然而,道理明晰,心却不再听从理智的号令。
那担忧,那悸动,那莫名的不安,并非源于佛法所言的“慈悲众生”。那是一种更为具体、更为灼热、甚至带着一丝独占意味的情感。它指向明确,只关乎那一个名唤沈云舒的女子。
他开始在夜深人静时,于禅房窗前伫立,目光不由自主地投向长安城的方向。那里的万家灯火,有一盏属于沈府,属于那个让他心绪不宁的少女。他仿佛能穿透这遥远的距离,看到她或许正对烛垂泪,或许正倔强地挺直脊背,与家族的压力无声抗争。
寺中的生活依旧平静,木鱼声、诵经声、扫地声,交织成不变的韵律。但在了尘看来,这平静之下,早已暗潮汹涌。那潮水并非来自外界,而是源自他已然失守的内心。
他不再试图强行镇压,而是学着师父所言,开始“观照”这份妄念。他清晰地看到,那名为“了尘”的坚固外壳,正在从内部生出细微的裂痕。一种陌生的、炽热的、属于“周尘”本我的渴望,正试图破壳而出。
这认知让他感到恐慌,却又隐隐带着一丝解脱般的战栗。
他依旧每日完成着僧人的功课,履行着僧人的职责。但他的眼神,偶尔会掠过一丝游离;他捻动佛珠的手指,有时会无意识地停顿。那青灰色的僧衣之下,包裹着的,是一颗正在经历着无声风暴、逐渐脱离既定轨迹的心。

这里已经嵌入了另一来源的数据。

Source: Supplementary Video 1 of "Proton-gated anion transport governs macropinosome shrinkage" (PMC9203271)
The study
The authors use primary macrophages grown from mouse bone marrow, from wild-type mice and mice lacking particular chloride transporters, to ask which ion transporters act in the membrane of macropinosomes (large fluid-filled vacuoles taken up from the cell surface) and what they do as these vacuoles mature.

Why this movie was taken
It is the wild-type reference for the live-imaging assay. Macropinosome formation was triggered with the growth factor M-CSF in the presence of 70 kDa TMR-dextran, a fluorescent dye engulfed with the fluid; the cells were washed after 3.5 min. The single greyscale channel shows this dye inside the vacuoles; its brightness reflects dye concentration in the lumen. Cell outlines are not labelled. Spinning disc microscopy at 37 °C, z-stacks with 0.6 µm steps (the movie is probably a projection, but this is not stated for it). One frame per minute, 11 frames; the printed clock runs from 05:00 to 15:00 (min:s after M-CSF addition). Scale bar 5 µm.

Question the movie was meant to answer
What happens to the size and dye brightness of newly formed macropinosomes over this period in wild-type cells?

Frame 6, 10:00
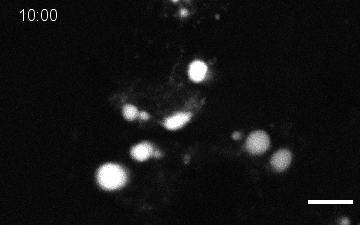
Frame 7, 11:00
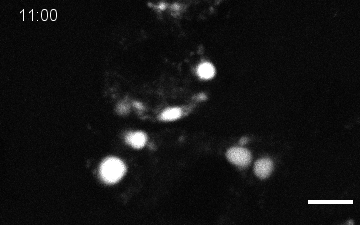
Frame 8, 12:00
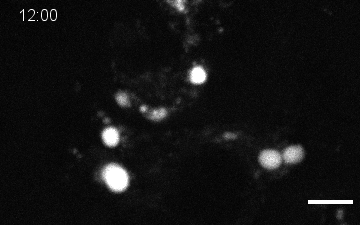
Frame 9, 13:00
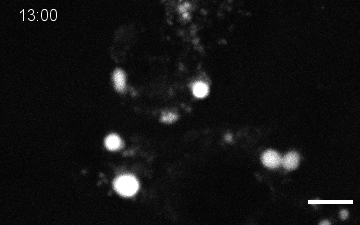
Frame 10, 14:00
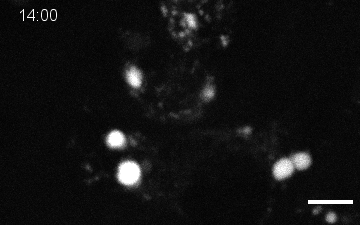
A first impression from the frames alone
Two fully concentrated macropinosomes appear to collapse abruptly, losing dye signal instead of shrinking further. Seen: the central vacuole is near saturated and elongated at 10:00-11:00, dims sharply at 12:00, is irregular at 13:00 and is only streaks and specks at 14:00. The round saturated upper vacuole is replaced between 13:00 and 14:00 by a dim tailed body less than about 1 µm from its place, still dim at 15:00. Water loss cannot dim the dye. Similar outcomes in two vacuoles a few minutes after saturation hint at a late step after concentration, perhaps rapid tubulation, break-up or fusion with dilute compartments. Defocus or identity swaps at one-minute sampling remain possible, but would have to occur twice.

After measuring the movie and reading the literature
Two bright vacuoles dim, but cause unresolved
In one mouse macrophage, 2 of 7 large dye-filled vacuoles that had shrunk and brightened then lost most of their visible signal, but other vacuoles in that cell fade and return as if crossing the edge of the imaged depth, so the movie cannot separate ordinary break-up from vertical movement.

The deciding tests cannot be run on this movie: dye summed through the original z-stack, a membrane marker, and sampling of seconds. So the cause stays open.

Macropinosomes here lose water, shrink and brighten. The first reader saw two later lose brightness, which water loss cannot do. That is seen, in 2 of 7 large vacuoles, both in one cell; 5 of 7 are still bright at 15:00, including 4 of 4 in the lower region.

The central vacuole goes 93k, 73k, 28k, 24k, then streaks. The upper goes from at least 69k to 21k and 14k. Clipping makes these lower limits. The central loss is stepwise, not one collapse, and the upper body's identity across a 1.0 um shift is inferred. Neighbours stay clipped, so bleaching or whole-field drift alone does not explain it.

For depth movement: the left vacuole in the same cell dims threefold and recovers, and a dim disc sharpens at 08:00 then blurs, long after washout. Thus the objection that defocus 'would have to occur twice' is weak. I ran a simulation measured like the data: a sphere leaving the stack edge, at matched brightness, spans 81-129 px against 125 observed at 14:00, and 81-121 against 122 at 15:00. This is borderline, and the 14:00 remnant is sharper than the best fits, which counts against simple exit.

For break-up: the central vacuole stretches, shows a bud and leaves streaks, and the top vesicle cluster brightens. Against: the cell's faint dye stays flat, and stretching may be motion during the scan. A maximum projection cannot settle the budget.

A general step after concentration is not supported. It repeats in 0 of 2 other movies; the second wild-type movie shows no drop in 81 transitions, but from few vacuoles in one cell. One knockout vacuole vanishes near the image edge, not a clean match.

The paper plots a small late easing of mean brightness, describes tubular budding and allows kiss-and-run, and its model neglects ion loss by budding. I found no single-vacuole loss. Backward tracking would omit vanished vacuoles, an inference. The nearest opened review, PMC9630563, already describes tubulation and vesiculation of shrunken macropinosomes; only timing in two vacuoles is left as new.

Estimates: central, break-up 45%, depth 40%; upper, depth 45%, real loss 40%.

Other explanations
1) Shared late step triggered by full concentration: 10%. For: 2 vacuoles, 1 cell, minutes apart. Against: 5 of 7 concentrated vacuoles stay bright to 15:00, including 4 of 4 in the lower region; 0 of 2 other movies repeat it; the central loss is stepwise. 
2) Fusion or kiss-and-run with dilute compartments ('piranhalysis'): counted inside 'real loss', about 10-15%; not excluded, no membrane label. 
3) Identity swap: about 10% for the upper vacuole; a similar upward tail at 13:00 and 14:00 argues weakly against. 
4) Transfer of central dye into the left vacuole: unlikely; from 11:00 to 12:00 central loses at least 45k, left gains 5k, cell total falls 232k to 169k. It is not excluded for the later left gain of 25k at 13:00. 
5) Bleaching or whole-field focus drift alone: rejected, because neighbours stay clipped; local tilt or cell rounding is not rejected. 
6) Exocytosis: about 5%, remnants argue against.

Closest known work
Nearest opened: PMC9630563 (review, passages): shrunken macropinosomes crenate, recruit BAR proteins, tubulate and vesiculate. Same: late break-up after shrinkage. Differs: no dye-loss timing for single vacuoles. Left as new, if real: only the timing (1-3 min) in 2 vacuoles of 1 cell. 
PMC9203271 (source, opened): same cells and assay; shrinkage with dye concentration, tubular budding and kiss-and-run mentioned; no single-vacuole loss. 
PMC6304739 (review, passages): in macrophages macropinosomes fuse with lysosomes within 15 min, fully or by transient exchange; its figure shows dye entering macropinosomes, not leaving. 
PMC8203412 (passages): Rab10-positive premacropinosomes become tubules and disappear in minutes; these are unclosed cups. 
PMC8325962 (passages): recycling tubules on macropinosomes in RPE-1 cells. 
PMC2726762 (passages): Rab21 to Lamp1 sequence; no dye loss. 
Tried but not openable: PMC4602043 and PMC2110127; known here only through citations.

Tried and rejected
Automatic drop search: finds both target events, but also false ones (fast movers, missed peaks on flat clipped tops, edge exits); used only as a guide. First simulation was not measured like the data and gave spots too small (69-97 px); replaced by a check, which includes the observed area at 14:00 but not quite at 15:00. Edge sharpness: remnants 0.24-0.28, overlapping in-focus bodies of similar area, inconclusive; this does not favour plain defocus. Dye budget: faint dye flat at 45-53k from 10:00; the top vesicle cluster rises 39k to 75k from 12:00 to 14:00, which could be a destination and favours real loss, but it is cut by the image edge and may be newly entering vesicles. My earlier statement that the dim disc was gone by 09:00 is corrected: it is a weaker displaced blur then. Bleaching and whole-field drift rejected.

慈恩寺的桃花早已落尽,枝头缀满了青涩的果实。而了尘心中那棵不该萌发的幼苗,却在暗流的滋养下,悄然扎根,顽强生长。他并不知道这幼苗最终会开出怎样的花,结出怎样的果,他只隐约感觉到,有些东西,已经不一样了。山雨欲来的沉闷,不仅笼罩在长安城的上空,更沉沉地压在了他的心头。